Fathers' perpetration of intimate partner violence and parenting during early childhood: Results from the Fragile Families and Child Wellbeing Study

Publication Year


Journal Article

Experiences of intimate partner violence (IPV) victimization negatively impact maternal parenting. However, little is known about the association between fathers' perpetration of IPV and paternal parenting.

To examine associations between fathers' IPV perpetration against the child's mother and fathers' stimulation and spanking practices with their young child.

Participants and Setting
We used two waves of data from the Fragile Families and Child Wellbeing Study in the United States. The analytic sample comprised of 2,257 biological fathers who had been in a romantic relationship with the child's mother. Methods Fathers' IPV perpetration at year 1 and 3 was measured based on maternal report. Fathers were categorized into: never perpetrators (no IPV at either year), persisters (IPV at both years), desisters (IPV at year 1 only), and emergers (IPV at year 3 only). Fathers' parenting at year 3 was measured based on self-reported stimulation (e.g., reading books, playing games, telling stories) and spanking.

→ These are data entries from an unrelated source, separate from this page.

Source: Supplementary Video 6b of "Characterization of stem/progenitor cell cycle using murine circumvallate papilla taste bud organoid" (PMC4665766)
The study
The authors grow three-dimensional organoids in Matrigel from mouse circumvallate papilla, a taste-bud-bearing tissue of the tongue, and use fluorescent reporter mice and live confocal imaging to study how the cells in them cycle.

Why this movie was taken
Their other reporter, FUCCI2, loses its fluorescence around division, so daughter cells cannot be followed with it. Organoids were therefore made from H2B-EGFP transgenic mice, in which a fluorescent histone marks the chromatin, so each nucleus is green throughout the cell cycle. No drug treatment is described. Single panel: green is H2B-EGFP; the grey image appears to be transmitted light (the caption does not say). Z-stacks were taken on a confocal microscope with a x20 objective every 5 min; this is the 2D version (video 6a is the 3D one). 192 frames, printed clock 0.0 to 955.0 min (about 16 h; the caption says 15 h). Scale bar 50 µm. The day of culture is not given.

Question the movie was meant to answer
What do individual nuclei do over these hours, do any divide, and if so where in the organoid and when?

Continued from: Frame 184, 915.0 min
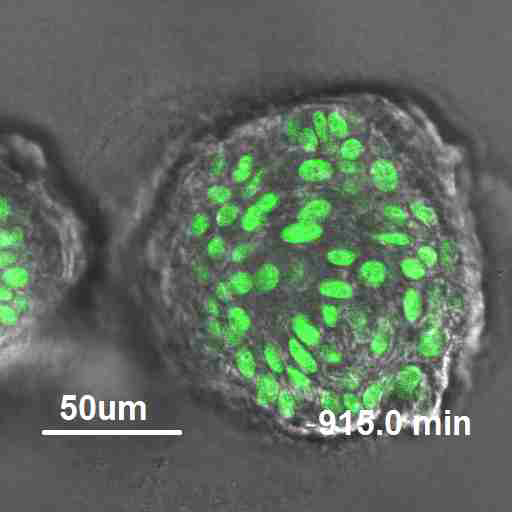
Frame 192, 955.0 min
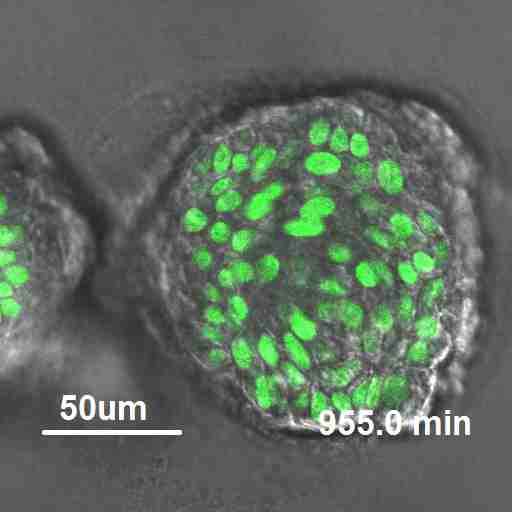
The upper-left outer cell divides, supporting the earlier suggestion that it was entering M phase. Its chromatin becomes a lobed, spiky cluster at 920-925 min, as in prometaphase, and by 930 a small dense bar lies there with a second narrow mass about 8 µm away. The second overlaps a neighbour in this section, but the companion 3D view shows two separate, equally compact masses at 930 min, so they are very probably sisters. The first broadens into a small rounded nucleus by 950-955, consistent with decondensation in early G1. No plate was caught.

The elongated inner nuclei stay undivided. Left-flank nuclei climb another 2-5 µm and upper ones move about 3 µm toward the right flank, a further turn of about 4°, while several nuclei right of the core fade without condensing, consistent with tilt.

Over 16 hours, all convincing or probable divisions in this section occurred in the outer layer, on the right flank as well as the upper and left sides, and not in synchrony. That supports a proliferative rim around inner cells that are probably differentiating, although cells outside this section could differ.

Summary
This circumvallate papilla organoid behaves like an inside-out stratified epithelium. Compact nuclei pack the outer layer facing the Matrigel, while longer, more widely spaced nuclei curve around the core and are probably differentiating. Stained lingual organoids have the same plan, with K5/K14-positive and Ki67-positive cells at the periphery and a keratinised centre [PMC4783902]. In this section an outer left-flank cell very probably divides first, at 160-185 min. An upper-left cell splits at 370-380, and a left-flank cell condenses at 380-385 and very probably divides by 395. An upper-rim cell gives the clearest sequence: mottling at 405, a plate at 415-420, sisters at 425 and rounded daughters by 440-450. A right-flank cell divides at 475-495, an upper-left one at 525-545 mostly out of plane, and two more at 855-885 and 915-935. No inner nucleus visibly divides and no cell convincingly fragments. The ball of nuclei stays about 105-112 µm across. The organoid also turns as one body: about 9° one way between 65 and 250 min, then about 40° the opposite way from roughly 300 min to the end, with a pause near 565-735 and some tilt or rolling.

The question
Largely answered for this plane. Cells divide: the upper-rim, upper-left (370-380) and right-flank events are clear; those at 160-185, 380-395, 525-545, 855-885 and 915-935 are very probable, several only because the companion 3D view shows the sister that this section misses. Two further upper-left divisions, at about 290 and 325 min, only brush the plane. All lie in the outer layer, on the left, upper and right sides, and are not in synchrony. The 3D view shows at least eight more separating pairs elsewhere, including about 140 min, so quiet stretches here are partly sampling; depth cannot be read from it, so divisions among deeper cells are not excluded. Where the sequence is visible, condensed chromatin to separated sisters takes roughly 10-25 minutes. Cycle length and daughter fate are not given, because no cell is followed from one division to the next.

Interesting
1. The organoid turns a few degrees per hour, inner nuclei turn with outer ones, and the direction reverses between about 250 and 385 min. Kidney epithelial cysts in Matrigel can also rotate collectively [PMC12714399]. Crawling outer cells would explain a reversal more easily than one-way gel relaxation, but the cause is not shown. Track nuclei in 3D with beads in the Matrigel, and inhibit integrins, Rac or myosin.

2. The upper-rim and right-flank sisters separated mainly along the rim, and the late left-flank daughters lay that way too, while the upper-left pair at 380 separated obliquely. Spindle orientation might balance outer-layer renewal against inward supply. This is tentative from so few cells. Image spindles and basement membrane in 3D, then follow daughters with a lineage label.

3. One very bright, compact body at the lower-right margin persists throughout the 3D view without dividing. It could be a pyknotic cell held in or on the organoid, or simply a strong expresser. A caspase or membrane-permeability dye would tell, and would show whether cell loss offsets the many divisions in an organoid that does not visibly widen.

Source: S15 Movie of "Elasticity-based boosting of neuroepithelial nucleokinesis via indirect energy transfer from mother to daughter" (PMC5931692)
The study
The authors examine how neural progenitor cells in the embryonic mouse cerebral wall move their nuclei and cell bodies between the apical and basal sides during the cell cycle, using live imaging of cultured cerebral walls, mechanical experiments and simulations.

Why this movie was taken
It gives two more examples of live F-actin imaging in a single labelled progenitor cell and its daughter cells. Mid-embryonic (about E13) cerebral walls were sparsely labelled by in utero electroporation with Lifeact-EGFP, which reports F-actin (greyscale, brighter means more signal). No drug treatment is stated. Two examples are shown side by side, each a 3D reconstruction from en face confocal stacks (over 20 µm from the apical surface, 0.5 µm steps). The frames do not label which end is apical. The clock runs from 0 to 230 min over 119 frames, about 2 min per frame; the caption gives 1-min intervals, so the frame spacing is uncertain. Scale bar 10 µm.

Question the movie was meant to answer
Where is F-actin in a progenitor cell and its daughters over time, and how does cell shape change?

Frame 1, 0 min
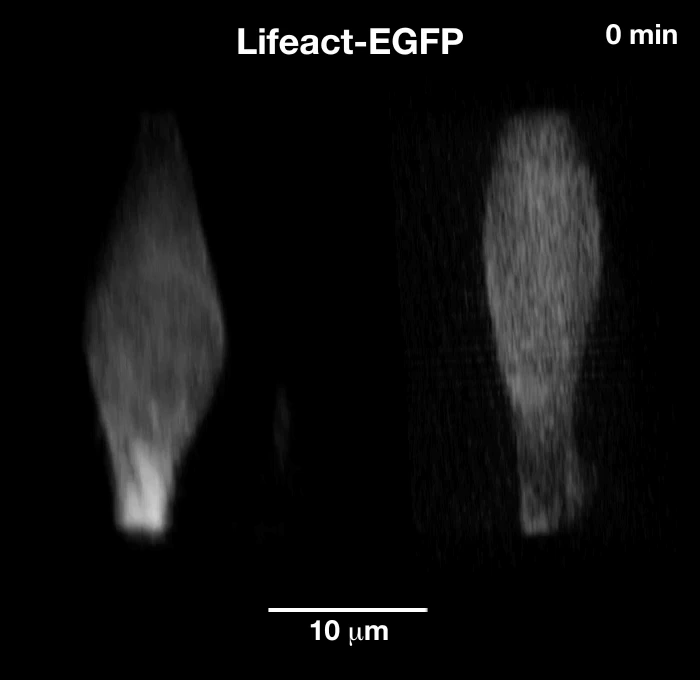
Each of the two cells is a neural progenitor in the embryonic cerebral wall, an epithelial cell that spans the wall from an apical endfoot at the ventricle to a thin basal process. In this tissue the nucleus is known to travel with the cell cycle: it moves apically in G2, the cell rounds and divides at the ventricular surface, and the daughters' nuclei then move back basally. Actomyosin and microtubule motors, together with pushing by crowded neighbours, are candidate forces. Lifeact-EGFP tests where F-actin could supply such force or stiffness as the mother and her daughters change shape.

Neither cell has rounded for mitosis. Each has a swollen body, presumably holding the unlabelled nucleus, that tapers into a short process with a flat end. I take this end to be the apical endfoot, because the left cell concentrates F-actin there, as expected for the junction-anchored actin of an apical endfoot. Its body is widest about 12 µm from that end; the right cell's is nearer 19 µm away, with dimmer, more even signal. Both are probably in interphase, perhaps G2 with the left nucleus further along, but one frame cannot show direction. The opposite ends probably continue beyond the imaged depth.

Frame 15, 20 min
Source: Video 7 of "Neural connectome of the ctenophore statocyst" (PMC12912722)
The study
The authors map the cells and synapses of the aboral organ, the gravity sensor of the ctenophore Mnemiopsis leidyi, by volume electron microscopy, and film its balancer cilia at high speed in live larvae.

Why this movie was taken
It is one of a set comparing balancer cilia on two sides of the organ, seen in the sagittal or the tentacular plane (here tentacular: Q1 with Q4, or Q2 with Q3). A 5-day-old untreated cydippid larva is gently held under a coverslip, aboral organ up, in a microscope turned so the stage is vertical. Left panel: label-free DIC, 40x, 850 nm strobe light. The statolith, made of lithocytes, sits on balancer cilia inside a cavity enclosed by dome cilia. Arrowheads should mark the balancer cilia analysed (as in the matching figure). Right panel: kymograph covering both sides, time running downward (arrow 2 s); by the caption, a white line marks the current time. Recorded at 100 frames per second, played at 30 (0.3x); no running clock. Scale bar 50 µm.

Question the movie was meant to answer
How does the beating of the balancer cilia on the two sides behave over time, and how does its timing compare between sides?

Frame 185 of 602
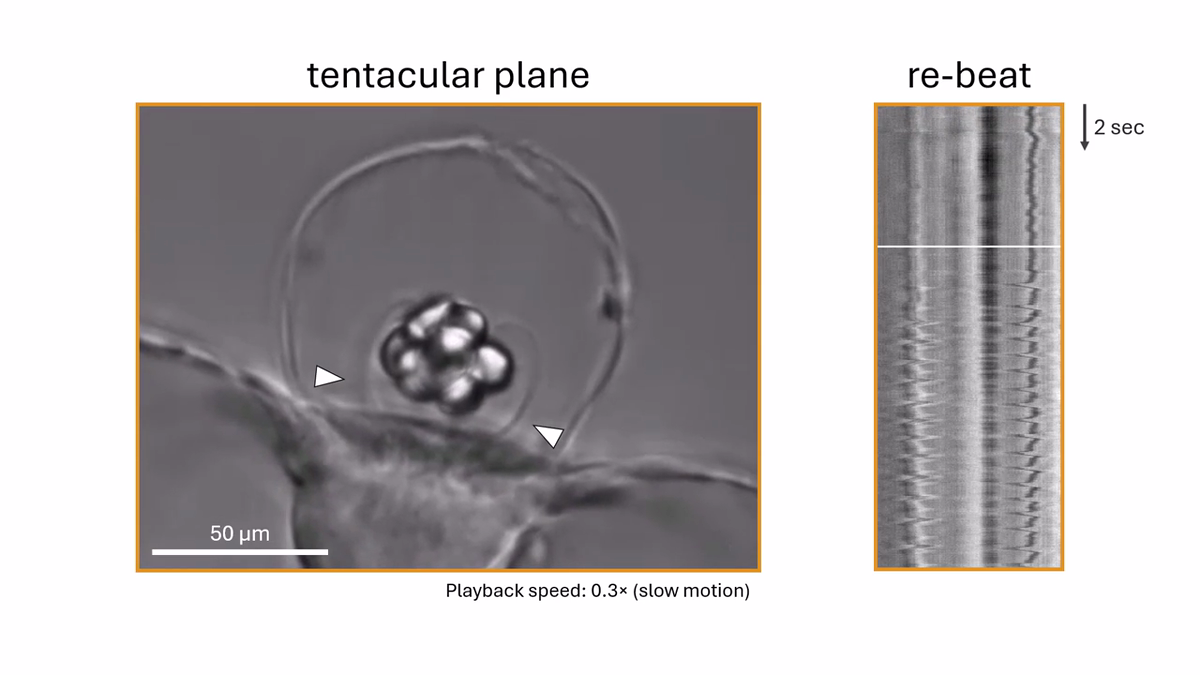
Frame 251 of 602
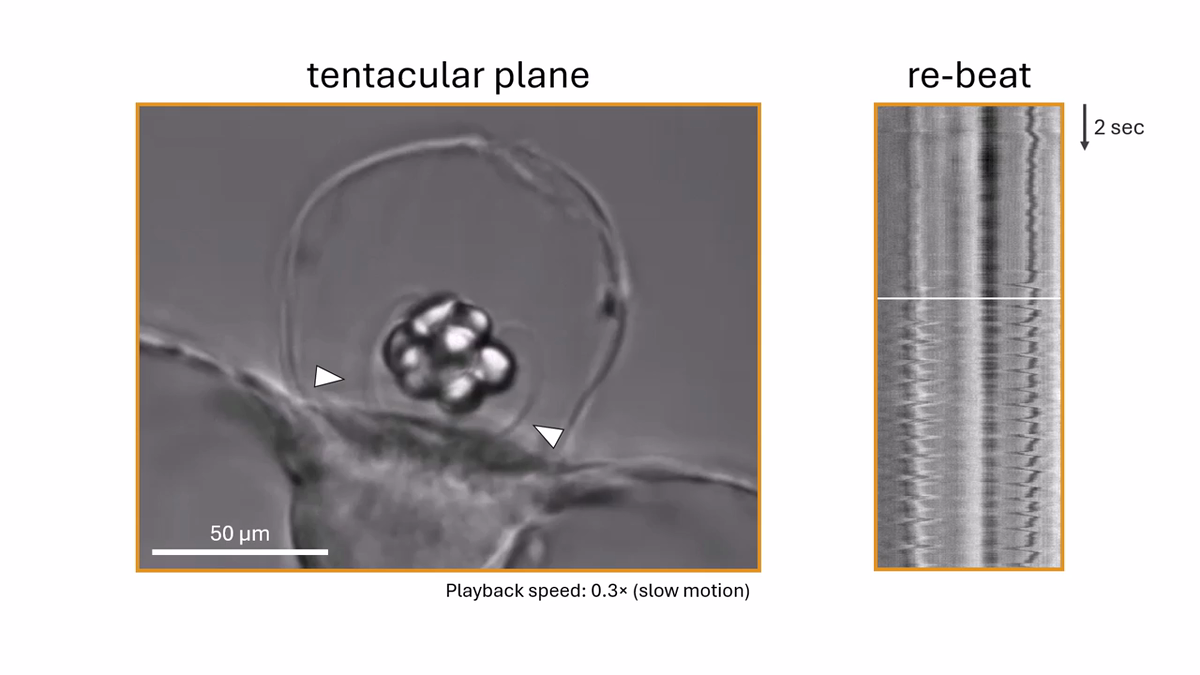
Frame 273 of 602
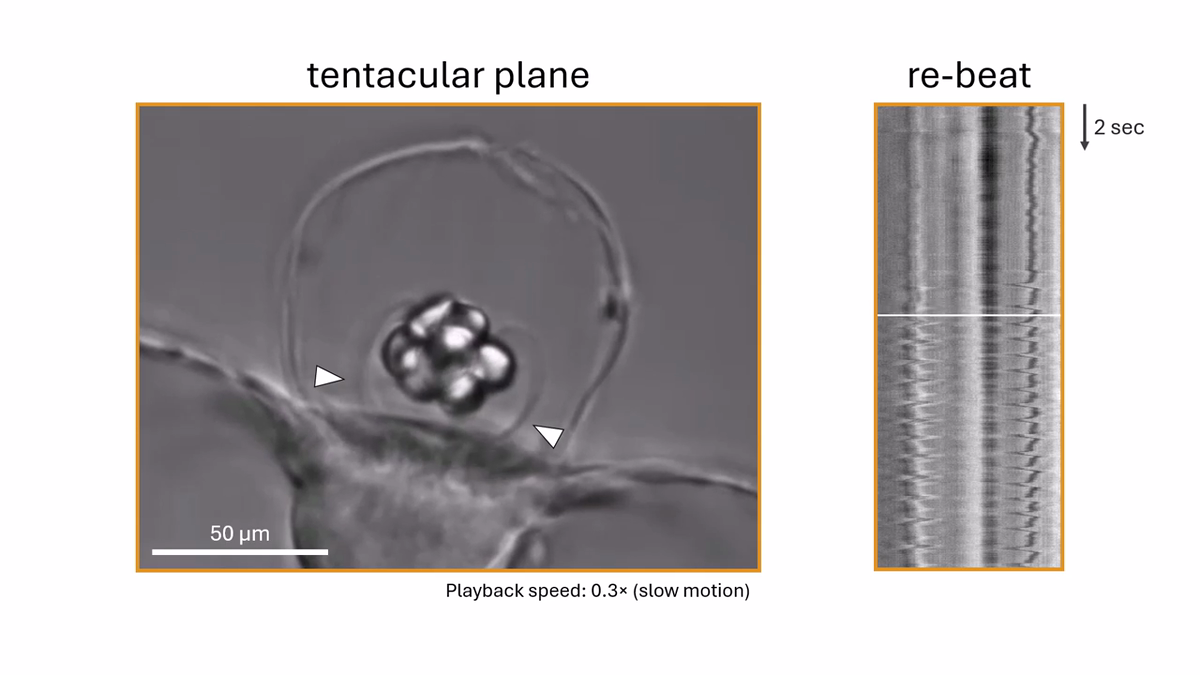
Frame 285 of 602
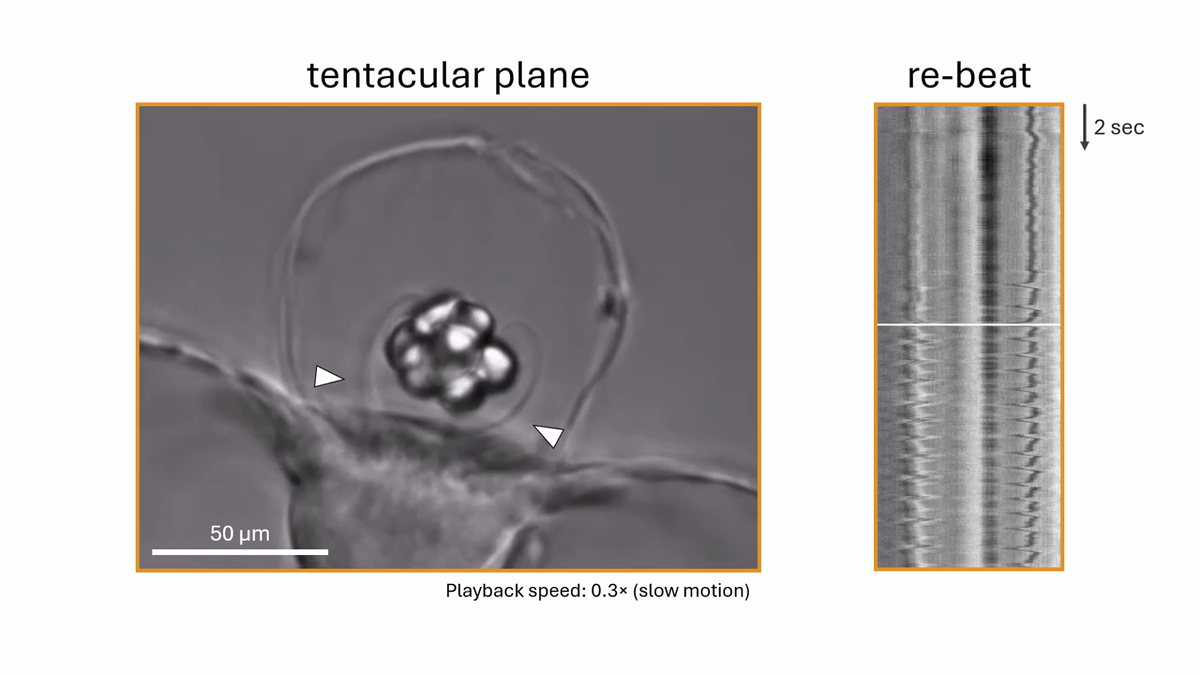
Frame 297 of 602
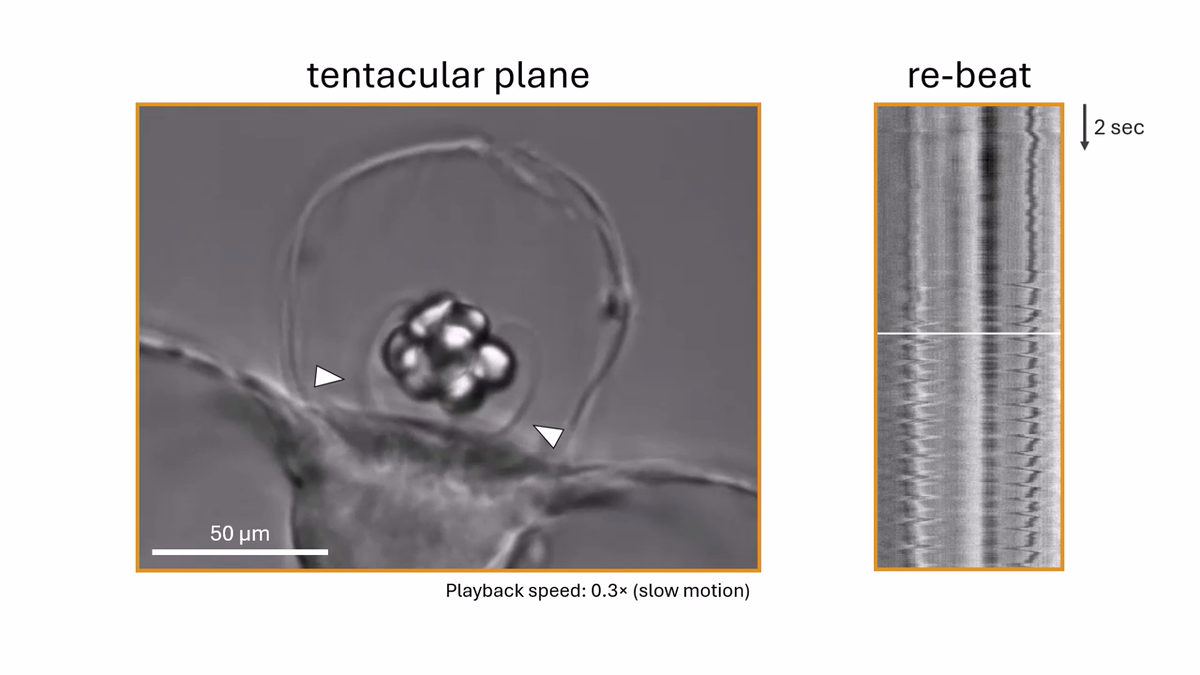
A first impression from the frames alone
Staggered release: one side restarts fully about two cycles early while the other gives only a weak deflection. Seen: the lower-arrowhead group makes a large stroke at about frame 234. The opposite group shows only a slight deflection about three frames later and does not stroke strongly until about frame 282. Inference: one release signal could reach both sides, with different thresholds or recovery times. The weak response could instead be passive coupling through fluid or statolith, in which case the sides restart separately. The statolith moves little at the first strokes, so mechanical transfer through it has limited support.

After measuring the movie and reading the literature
One balancer side restarts half a second later
In one filmed restart, one side of a comb-jelly larva's gravity organ resumed full ciliary strokes about 0.5 s before the opposite side, which first showed only a small movement that could be a weak restart or just a passive nudge.

What cannot be settled comes first: the movie contains one restart in one larva, with no calcium or voltage signal, so the cause of the stagger is untested.

The stagger itself is clear. After about 2.3 s of arrest, the right (lower-arrowhead) balancer strokes at frames 234, 261 and 285; the left makes its first full stroke at 282, 0.48 s or about two leader cycles late. Raw DIC frames agree. Afterwards the right repeats about every 21 frames and the left about every 26, so the sides do not stay in step.

The left side's earlier weak movement is present but close to the noise by one measure. Kymograph contrast reaches 20.3 at frame 238 and 16.3 at 265, against an arrest maximum of 12.0, or 0.60 and 0.44 of a full left stroke. As displacement these are only 2.3 and 1.1 px, against an arrest null whose 95th percentile is 2.3. The first is a lean held until about frame 255. The statolith moves about 2 px towards the leading side then, but drifts as much during the arrest.

Its meaning stays open. A held lean with a statolith shift suggests a passive tug. The late side in sagittal Video 5 also leaned inward, though drift was not validly removed there. Against a tug, arrested sides in Videos 6 and 8 did not follow the beating side (0 of 2), the lean tracks the statolith poorly (r=0.19), and later small left movements are unrelated to right strokes (n=13). That last result also means the finding's own refutation test is not met. Nor is a shared trigger shown: two events carry it, and a third left movement at frame 252 fits no right stroke. I put local restart plus passive lean at about 45%, shared signal with weak first response at 30%, and chance partial strokes at 20%.

The source paper already plots re-beat lag (Fig. 4D) and calls it near-simultaneous, within one beat phase. Its Fig. 4C example shows the late side firing and then skipping beats. The kind of event is thus known. What remains is that this illustrative movie's full-stroke lag exceeds all five tentacular points (about 0.05-0.32 s). If the larva is among them, the weak movement may have been scored as onset; the source data were not available to check. In Platynereis, opened for comparison, ciliary bands resume 19 ms apart. The modest value is a caution about onset scoring. Scoring weak and full onsets separately across the authors' 2-min recordings would test it.

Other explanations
1) One release signal reaching both sides, with a weak first response on the left, about 30%. For: weak movements follow the first two right strokes by 4 frames, 2 of 2, after a quiet arrest; arrested sides in Videos 6 and 8 show no passive following; Fig. 4C's tentacular re-beat shows the late side firing once at about 0.17 s, then not again for about 0.96 s (my reading of one published example). Against: n=2, only one of the two exceeds 2 px, the frame-252 movement is unrelated, and the first is a held lean rather than a stroke.
2) Spontaneous partial left strokes or out-of-focus neighbouring cilia coinciding by chance, about 20%. For: 13 small left peaks in frames 228-594 are random in right phase. Against: nothing as large during frames 60-205 (maximum 12.0).
3) Full left stroke at 234 hidden by focus: under 5%. The left cilium stays visible in DIC at 229-259, and the same line shows full strokes from 282.
4) Body motion: under 5%. Shift under 1 px at 231-245.

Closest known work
Nearest: PMC12912722 (opened), the source: lags between sides are plotted and called near-synchronous. Left as new: a full-stroke lag of about two beats in this one tentacular restart, and a small movement of the late side before it. PMC5531833 (opened, passages): Platynereis cilia resume after coordinated arrest with 19 +/- 3 ms delay between bands; same kind (ordered restart), much shorter, different animal. PMC10272528 (opened, keyword passages): ctenophore cilia recordings; keywords matched only its references, nothing on balancer restart. PMC7017327 (abstract only): review of neuronal control of cilia. Tamm's and Lowe's balancer papers were not found in the open collection, so prior description there is unchecked.

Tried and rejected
Passive coupling at every right stroke: five isolated later right strokes gave left contrast 18.8, 23.8, 19.7, 15.0 and 7.5, apparently like the early weak ones, but windows without a right stroke give as much (median 16.7, 54 overlapping windows) as those with one (15.0, 25 windows), and phase is random; rejected as evidence. Statolith position as predictor: weak (r=0.19). Video 6 DIC average: alignment failed. Video 5 body correction: trace flat at zero, so not a valid correction. Hidden full stroke, body motion and frozen frames: rejected. Video 7 as the Fig. 4C recording: rejected (0.17 s lag there).

Approximately one-third of fathers never perpetrated IPV, 35.8% were persisters, 14.4% were desisters, and 16.9% were emergers. For stimulation, persisters (β=-0.16, 95% CI: -0.25, -0.06) and emergers (β=-0.25, 95% CI: -0.36, -0.14), but not desisters (β=-0.02, 95% CI: -0.14, 0.11), were less engaged in stimulation than fathers who never perpetrated IPV. However, for spanking, there were no differences in the associations by father IPV profiles.

Findings suggest that fathers' perpetration of IPV is related to their stimulation practices. Partner-abusive men and their children may benefit from parenting programs that promote engagement in stimulation and improve the quality of parent-child relationships.